Mit Hilfe von Portalpraxen könnten sich Wartezeiten in den Notaufnahmen der Kliniken verringern lassen. Foto: dpa Quelle: Unbekannt

Von Jan-Philipp Schütze

Stuttgart - Die Notaufnahmen der Krankenhäuser in Stuttgart platzen oft aus allen Nähten. Schuld daran sind die vielen Patienten, die mit vergleichsweise harmlosen Beschwerden die Ambulanzen aufsuchen. Abhilfe schaffen könnten sogenannte Portalpraxen, die als erste Anlaufstellen dienen. Die Kliniken streben dazu eine Testphase an.

Rund 27 000 Patienten wurden im vergangenen Jahr in der Notaufnahme des Stuttgarter Marienhospitals behandelt, gut 2000 mehr als im Jahr zuvor. Zu bestimmten Zeiten war die Notaufnahme derart überfüllt, dass es zu übermäßigen Wartezeiten kam. Dabei wären etwa 10 bis 15 Prozent der Patienten mit ihren Wehwehchen in einer Notfallpraxis oder bei einem Hausarzt besser aufgehoben gewesen, wie eine interne Analyse der Klinik ergab. Vor allem tagsüber an Werktagen, wenn die ebenfalls am Marienhospital angesiedelte Notfallpraxis der niedergelassenen Ärzte geschlossen hat, kämen relativ viele Patienten mit leichten Erkrankungen in die Ambulanz, sagt Otto Tschritter, leitender Oberarzt der interdisziplinären Notaufnahme. Ein Phänomen, mit dem auch viele andere Kliniken in der Landeshauptstadt zu kämpfen haben.

Verbessern ließe sich die Situation möglicherweise mithilfe sogenannter Portalpraxen. In diesen würden die Patienten in akute Fälle für die Notaufnahme, akute Fälle für eine ambulante Behandlung und nicht akute Fälle für Arztpraxen eingeteilt. Die Portalpraxen könnten den Notaufnahmen vorgelagert werden, sodass dort nur echte Notfälle landen. Die landesweit flächendeckende Einrichtung solcher zentralen Erstanlaufstellen hatte jüngst der Verband der Ersatzkassen (vdek) gefordert. Wie sich das Modell der Portalpraxen in der Landeshauptstadt umsetzen ließe, will der Verbund Stuttgarter Notambulanzen herausfinden. Erste Gespräche mit der Kassenärztlichen Vereinigung und den niedergelassenen Ärzten haben bereits stattgefunden, für die nähere Zukunft wird die Durchführung eines Pilotprojekts angestrebt.

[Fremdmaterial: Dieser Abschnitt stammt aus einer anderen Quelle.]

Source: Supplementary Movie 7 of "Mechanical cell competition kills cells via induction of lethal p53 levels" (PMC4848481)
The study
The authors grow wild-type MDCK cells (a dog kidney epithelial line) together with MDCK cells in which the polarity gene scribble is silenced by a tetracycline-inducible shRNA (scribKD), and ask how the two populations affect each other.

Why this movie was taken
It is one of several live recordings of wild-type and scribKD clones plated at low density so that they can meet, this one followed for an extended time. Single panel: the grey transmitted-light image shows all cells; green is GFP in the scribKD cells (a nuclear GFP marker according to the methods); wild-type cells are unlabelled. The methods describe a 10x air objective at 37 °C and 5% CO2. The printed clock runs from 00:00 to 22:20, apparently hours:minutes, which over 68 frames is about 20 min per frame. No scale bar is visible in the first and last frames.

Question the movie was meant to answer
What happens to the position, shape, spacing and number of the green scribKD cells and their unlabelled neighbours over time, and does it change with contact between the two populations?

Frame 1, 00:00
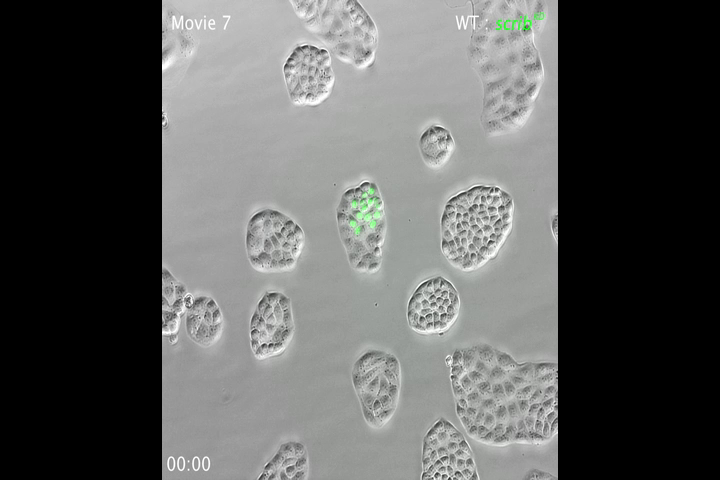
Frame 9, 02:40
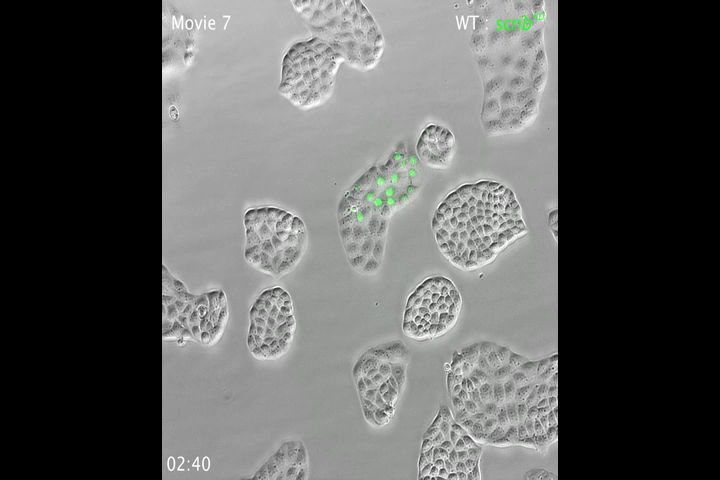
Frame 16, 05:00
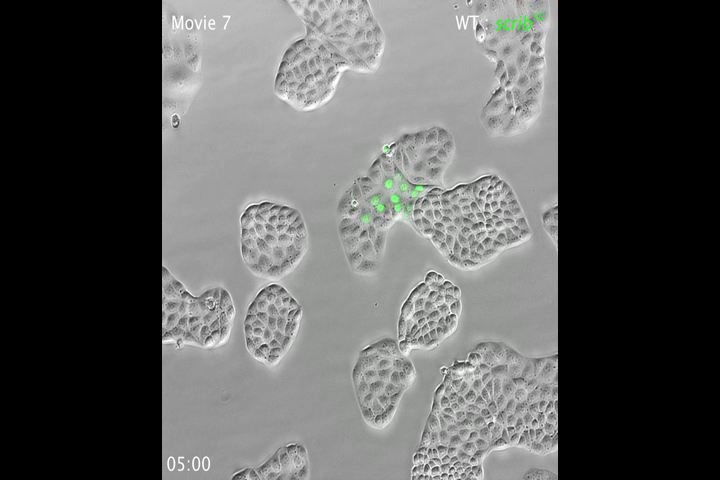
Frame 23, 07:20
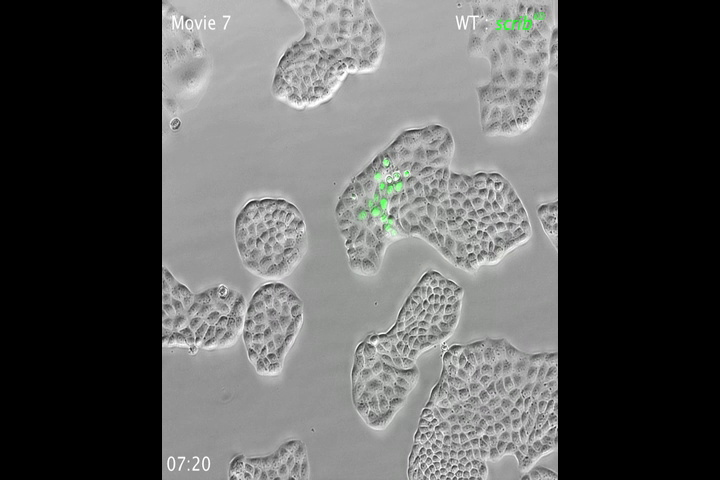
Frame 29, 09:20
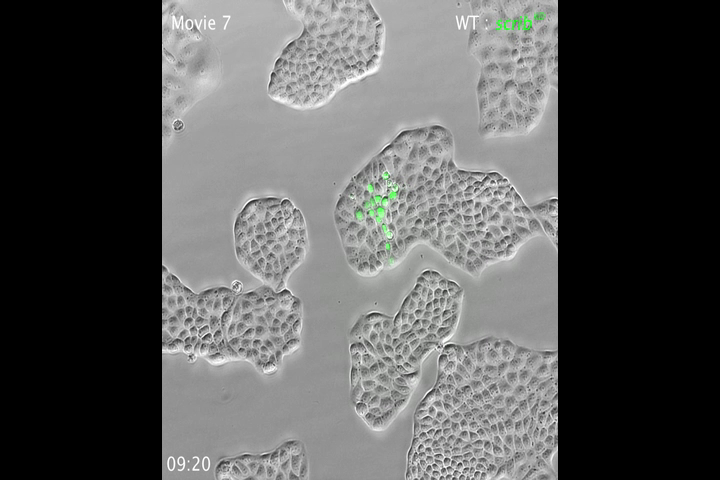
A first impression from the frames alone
The eventual losers start as the motile front of their island. Seen: from about 00:20 the scribKD-bearing end elongates by more than the length of the clone, with scribKD nuclei at or near the tip behind a broad lamella, while the unlabelled end barely moves. The nuclei stop and retreat once the two islands join. Established: work in MDCK competition and wounding has linked p53 elevation to leader-like migration. Inference: the same stressed state could make scribKD cells leaders at an open edge and losers once enclosed, so the fate would depend on available free edge. Alternatives are a push from the unlabelled cells behind, or chance polarisation of one island.

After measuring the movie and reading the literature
Doomed cells front one island before dying
In one small mixed island of kidney cells, the polarity-deficient cells stretched out at the front for about three hours, then moved back after meeting normal islands; the same laboratory has already described both this front position and a leader-then-loser pattern.

The first reader's description holds for one island. At 00:00 the central island already contains green scribKD cells with unlabelled cells mainly to the south. In 100 minutes it grows 1.42-fold and its front advances 38 pixels; it is the only one of eight islands measured to do so, though just two of the other seven lie wholly inside the analysis area. By frame 8 the leading green nucleus has gone about 48 pixels, against an initial clone length of 41, while the unlabelled rear edge hardly moves. Two corrections: unlabelled flank cells accompany the front, and the green lamella turns to the large island before being driven back.

Who drives the motion is untested: there is no traction map, and the unlabelled cells behind could not be tracked. Green nuclei spread apart, from 10.4 to 13.4 pixels by frame 8, which a simple push should not do. But the front-to-back gradient is not significant (10 nuclei, p=0.054), and spacing still rises after contact, until frame 15. Four front nuclei then retreat 12-24 pixels and the hull shrinks by frame 19. Active spreading is favoured by inference only.

Elsewhere the support is mixed and mostly by eye. Two of three other wild-type:scribKD movies show a green front (Movies 2 and 4); Movie 8's control mostly does not. One of three pure scribKD islands in Movie 4 spread strongly before touching wild-type cells. In homotypic Movie 5 a scribKD clone also fans out late, so wild-type partners may not be needed for spreading.

The paper already says that scribKD cells are always at the migrating front, with wild-type behind, and are then corralled and eliminated, citing this movie, and that only surrounded clones are efficiently removed. I viewed Fig 2 and Supp Figs 2 and 4, not Fig 1 or Supp Fig 3c. On p53, scribKD p53-/- cells still show contact-induced migration though they survive, so p53 is not required for it; a contribution stays possible.

The broader idea, that p53-high cells lead at a free edge and are removed by competition after closure, was later published by the same laboratory. I read its commentary, not the Science article.

Verdict: a real observation in one island, largely stated in the source, with its wider interpretation already in print. What is left is a kinematic hint that needs many islands and force measurements.

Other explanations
1. Push from unlabelled cells behind (about 20%). For: Fig 2j,k has wild-type cells starting about 2 h before scribKD cells; the rearmost green nucleus here also moved 12 px forward, so cells behind it may have moved. Against: green cells spread apart rather than crowd, and the rear edge is still. The paper leaves this open.
2. Chance polarisation of one island (about 20%). For: n=1, unequal spreading of three Movie 4 scribKD islands, Movie 8 control. Against: Movies 2 and 4, and the paper's 'always at the migrating front'.
3. Attraction to neighbouring islands. The front heads to the small, then the large one; one event cannot test it.
4. Drift, repeated frames or display artefact: not supported.

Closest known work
PMC4848481 (opened, source). Same: scribKD at the front, wild-type behind, then corralled and killed. Differs: does not quantify this event; push versus self-movement open.
PMC9091983 (opened), commentary summarising Kozyrska et al. 2022, Science 375:eabl8876. Same: p53/p21 elevation instructs leader behaviour at an edge and leaders are removed by cell competition after closure. Differs: wounded monolayers, not an isolated mixed scribKD island. The Science paper was not opened (not returned by searches).
PMC6110746 and PMC6358060: not opened, abstract openings only.
Left as new: only the kinematic detail of one island, stretching before collision and reversing after it.

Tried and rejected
Optical flow on unlabelled cells gave inconsistent jumps, so their motion is unmeasured. The first island-edge comparison was contaminated by debris and label leakage and was replaced by a check. Outlines in a check carry a halo and merge with a neighbour from frame 7, so outline numbers stop at frame 6. No micrometre speeds without a scale bar. Movie 5 is not a clean negative: in its scribKD:scribKD half the green clone also fans out, with a downward point, at frames 130-144. Movie 11 is sampled every 3 h and shows an elongated surviving clone, too coarse to test p53 necessity.

„Wichtig ist, dass der Versorgungsauftrag der Portalpraxen und der Versorgungsanspruch der Patienten entsprechend definiert werden“, sagt Oberarzt Tschritter. Eine effektive Entlastung der Notaufnahmen werde eher dann erzielt, wenn die räumliche Distanz zur Notaufnahme gering sei und für Notaufnahmen eine Rechtssicherheit bei Verweis eines Patienten an die Portalpraxis gegeben sei.

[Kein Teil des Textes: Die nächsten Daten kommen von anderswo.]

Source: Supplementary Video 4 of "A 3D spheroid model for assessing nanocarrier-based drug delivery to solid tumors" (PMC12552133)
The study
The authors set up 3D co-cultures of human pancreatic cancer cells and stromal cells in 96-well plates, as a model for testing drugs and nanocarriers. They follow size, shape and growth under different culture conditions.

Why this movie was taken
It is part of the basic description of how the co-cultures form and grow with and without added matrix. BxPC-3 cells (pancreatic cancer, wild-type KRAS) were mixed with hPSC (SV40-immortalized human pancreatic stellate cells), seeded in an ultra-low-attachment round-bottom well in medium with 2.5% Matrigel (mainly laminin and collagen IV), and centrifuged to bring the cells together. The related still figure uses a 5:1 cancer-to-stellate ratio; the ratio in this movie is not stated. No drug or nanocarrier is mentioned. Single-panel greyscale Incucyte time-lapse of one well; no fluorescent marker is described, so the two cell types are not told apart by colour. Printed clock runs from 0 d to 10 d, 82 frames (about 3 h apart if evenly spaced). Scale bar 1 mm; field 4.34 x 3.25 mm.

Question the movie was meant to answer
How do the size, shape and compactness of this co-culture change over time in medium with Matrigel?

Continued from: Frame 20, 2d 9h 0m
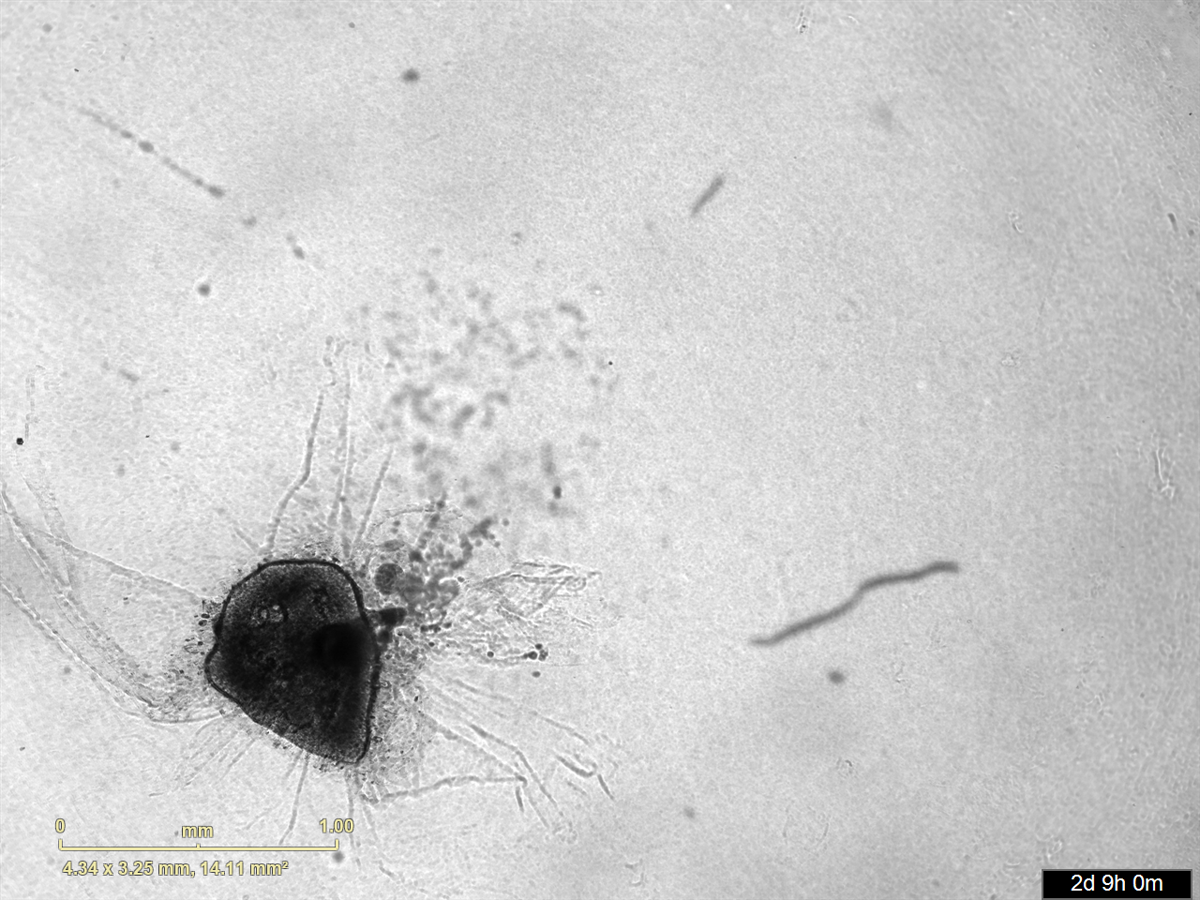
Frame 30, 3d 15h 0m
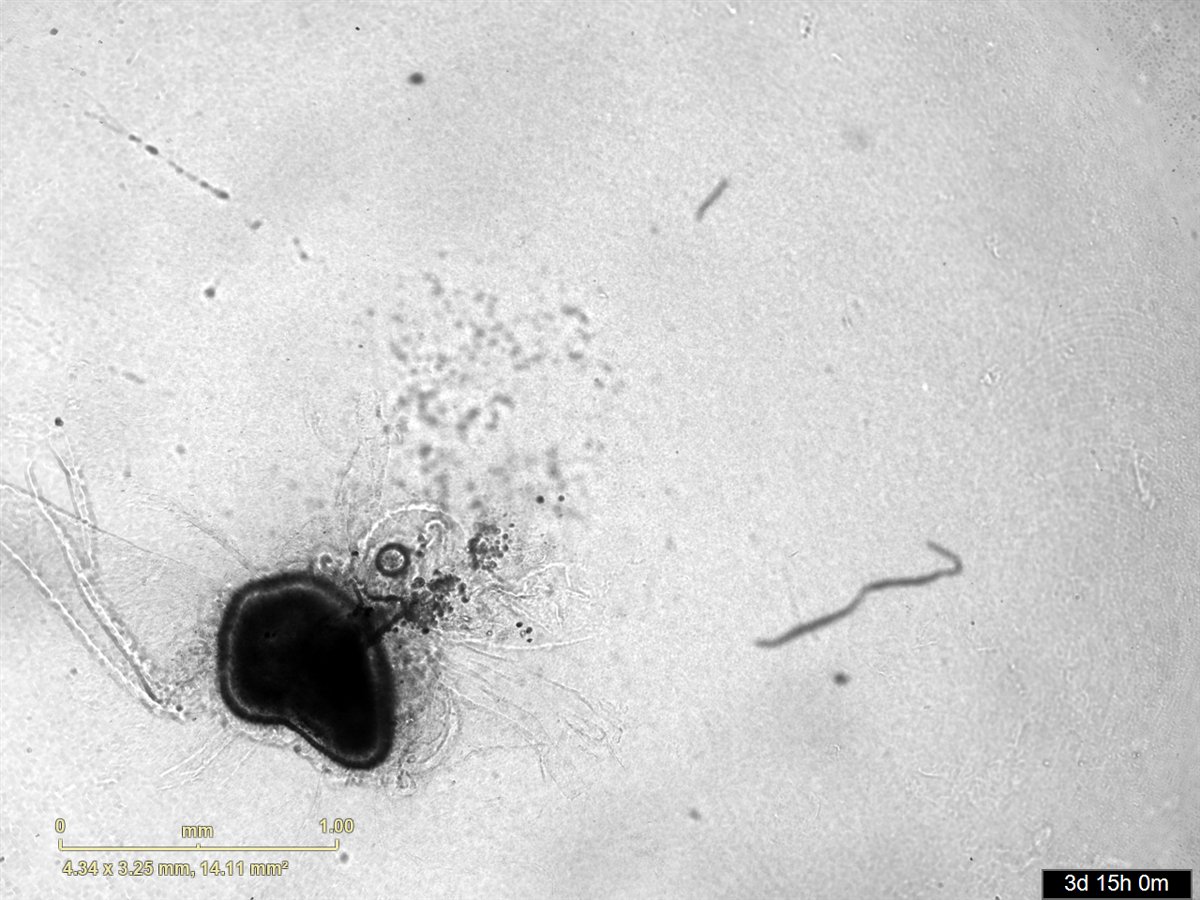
The aggregate is now thickening and rounding its corners rather than spreading, while the matrix beside it is still being shifted. The body stays near 0.63 by 0.71 mm, but the light patches inside it disappear and it turns almost opaque. Defocus darkens this frame, yet the loss persists when the rim is sharp, so cells are probably stacking deeper through proliferation, rearrangement or both; opacity alone does not show a dead core.

The straight lower-left edge I read as completed fusion did not last: it indents within about six hours and deepens into a notch, leaving a bean shape with a rounded lower lobe. Each lobe may be rounding under cortical tension, or growing unevenly against tethering matrix.

Corrected for image drift, the aggregate barely travels, yet matrix on its right flank moves about 0.1 mm. Dark flecks there go inward and up, and the lower-right strands slide up along the flank, mostly before 2d 21h, as the notch forms; afterwards they hardly move. Tension was therefore still being redistributed and may have helped to shape the notch. The outlying rounded cluster becomes a smooth microspheroid about 0.11 mm wide, showing that a few cells suffice for compaction. It remains separate, while the dark clump beside it stays joined to the rim by short stalks, not yet absorbed.

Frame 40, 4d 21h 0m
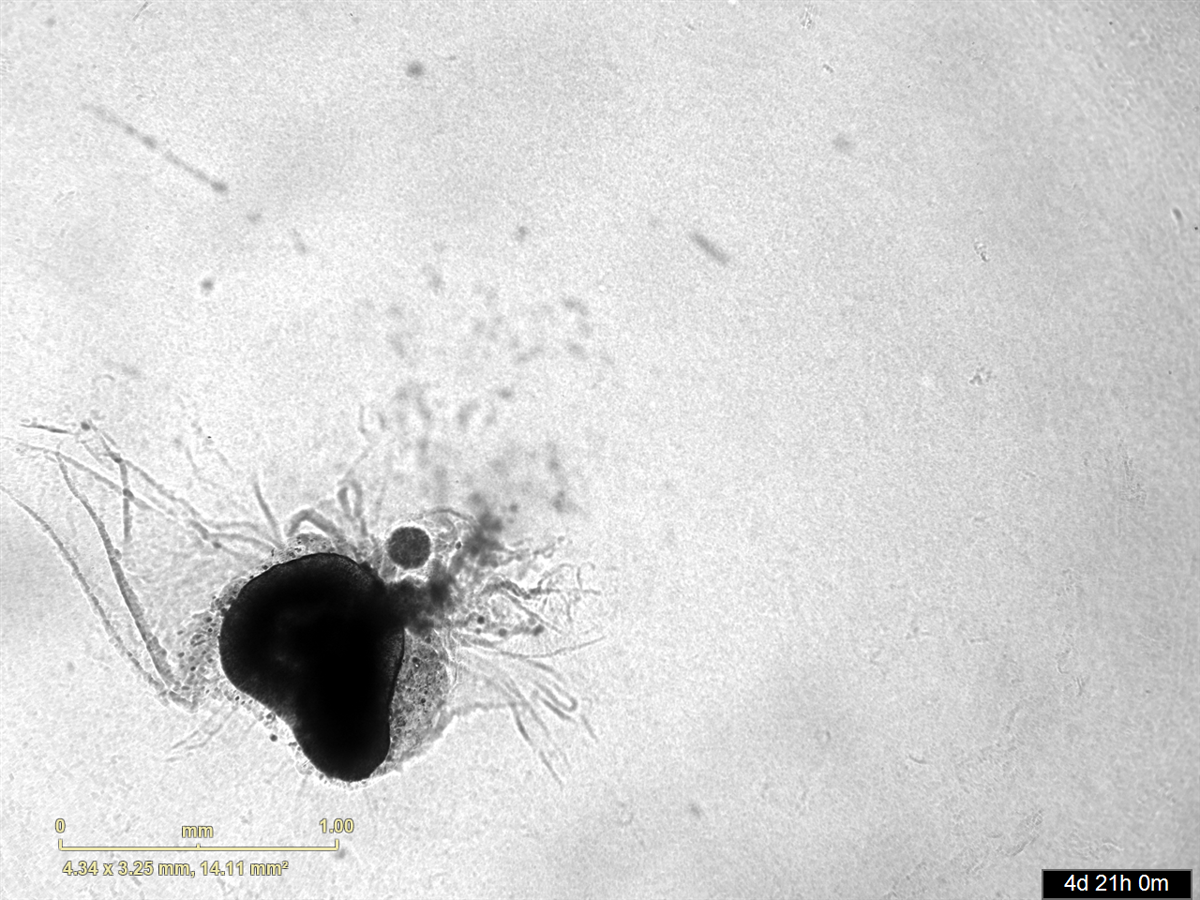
The aggregate has begun to swing to and fro between its tethers, and it enlarges without becoming rounder. Corrected for image drift, its upper edge rises roughly 0.1 mm by 3d 21h, drops 0.15–0.2 mm by 4d 9h and climbs back as far by 4d 18h, so the matrix is still loaded and the aggregate is not at rest. Between 3d 18h and 3d 21h the long loose fibre vanishes and a short one swings round, probably through medium exchange or handling. That may have jolted the tethers, but the rise had already begun and the second one follows a day later, so cell traction or slow elastic recoil probably takes part.

The dense body goes from about 0.63 by 0.71 mm to 0.67 by 0.82 mm, most of the gain being in the lower lobe, which bulges beyond the persistent notch. The nearby microspheroid supports proliferation: it widens from about 0.12 to 0.15 mm with no visible fusion, though sharper focus affects both outlines. Cadherin adhesion and cortical tension smooth each margin, but uneven growth or restraint by matrix probably preserves the lobes.

The right-hand clump's stalks open into a looped, translucent bridge as the body descends, and the body covers it again as it rises. The darker neck seen now is therefore partly overlap, not proof of recruitment. A granular pocket along the right flank probably holds shed cells or debris trapped by matrix.

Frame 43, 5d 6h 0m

Die Frage, wie sich für Patienten und Versorger das Optimum erreichen lässt, hält man auch im Klinikum Stuttgart für besonders wichtig. „Das Wesentliche ist eine konstruktive und vernünftige Zusammenarbeit zwischen ambulanter und stationärer Medizin“, sagt Klinikum-Sprecherin Ulrike Fischer. Die Problematik des großen Andrangs in den Notaufnahmen sei eine gesundheitspolitische und gesundheitsökonomische Angelegenheit, die bundesweit geregelt werden müsse. „Das fängt bei der sachgerechten Vergütung der Behandlung in der Notaufnahme an und hört bei vernünftigen Notfallversorgungsstrukturen im ambulanten Bereich auf“, sagt Fischer.

Frank Weberheinz, Sprecher des Diakonie-Klinikums, betont, das Problem mit den überfüllten Notaufnahmen lasse sich von einem einzelnen Krankenhaus nicht allein lösen. Vielmehr brauche es allgemeinverbindliche Regeln und Lösungen. „Portalpraxen könnten ein Ansatz sein, die Situation in den Notaufnahmen zu entspannen“, so Weberheinz. Das Robert-Bosch-Krankenhaus hat bereits seine Bereitschaft signalisiert, das Modell auszuprobieren. „Wir sind da offen“, sagt der geschäftsführende Ärztliche Direktor Mark Dominik Alscher. Die Ersteinschätzung der Patienten wolle man aber wie bisher selbst übernehmen, bevor diese dann an die Portalpraxis übermittelt werden. „Wir wollen weiterhin eine qualitativ hochwertige Versorgung in der Notaufnahme gewährleisten“, sagt Alscher.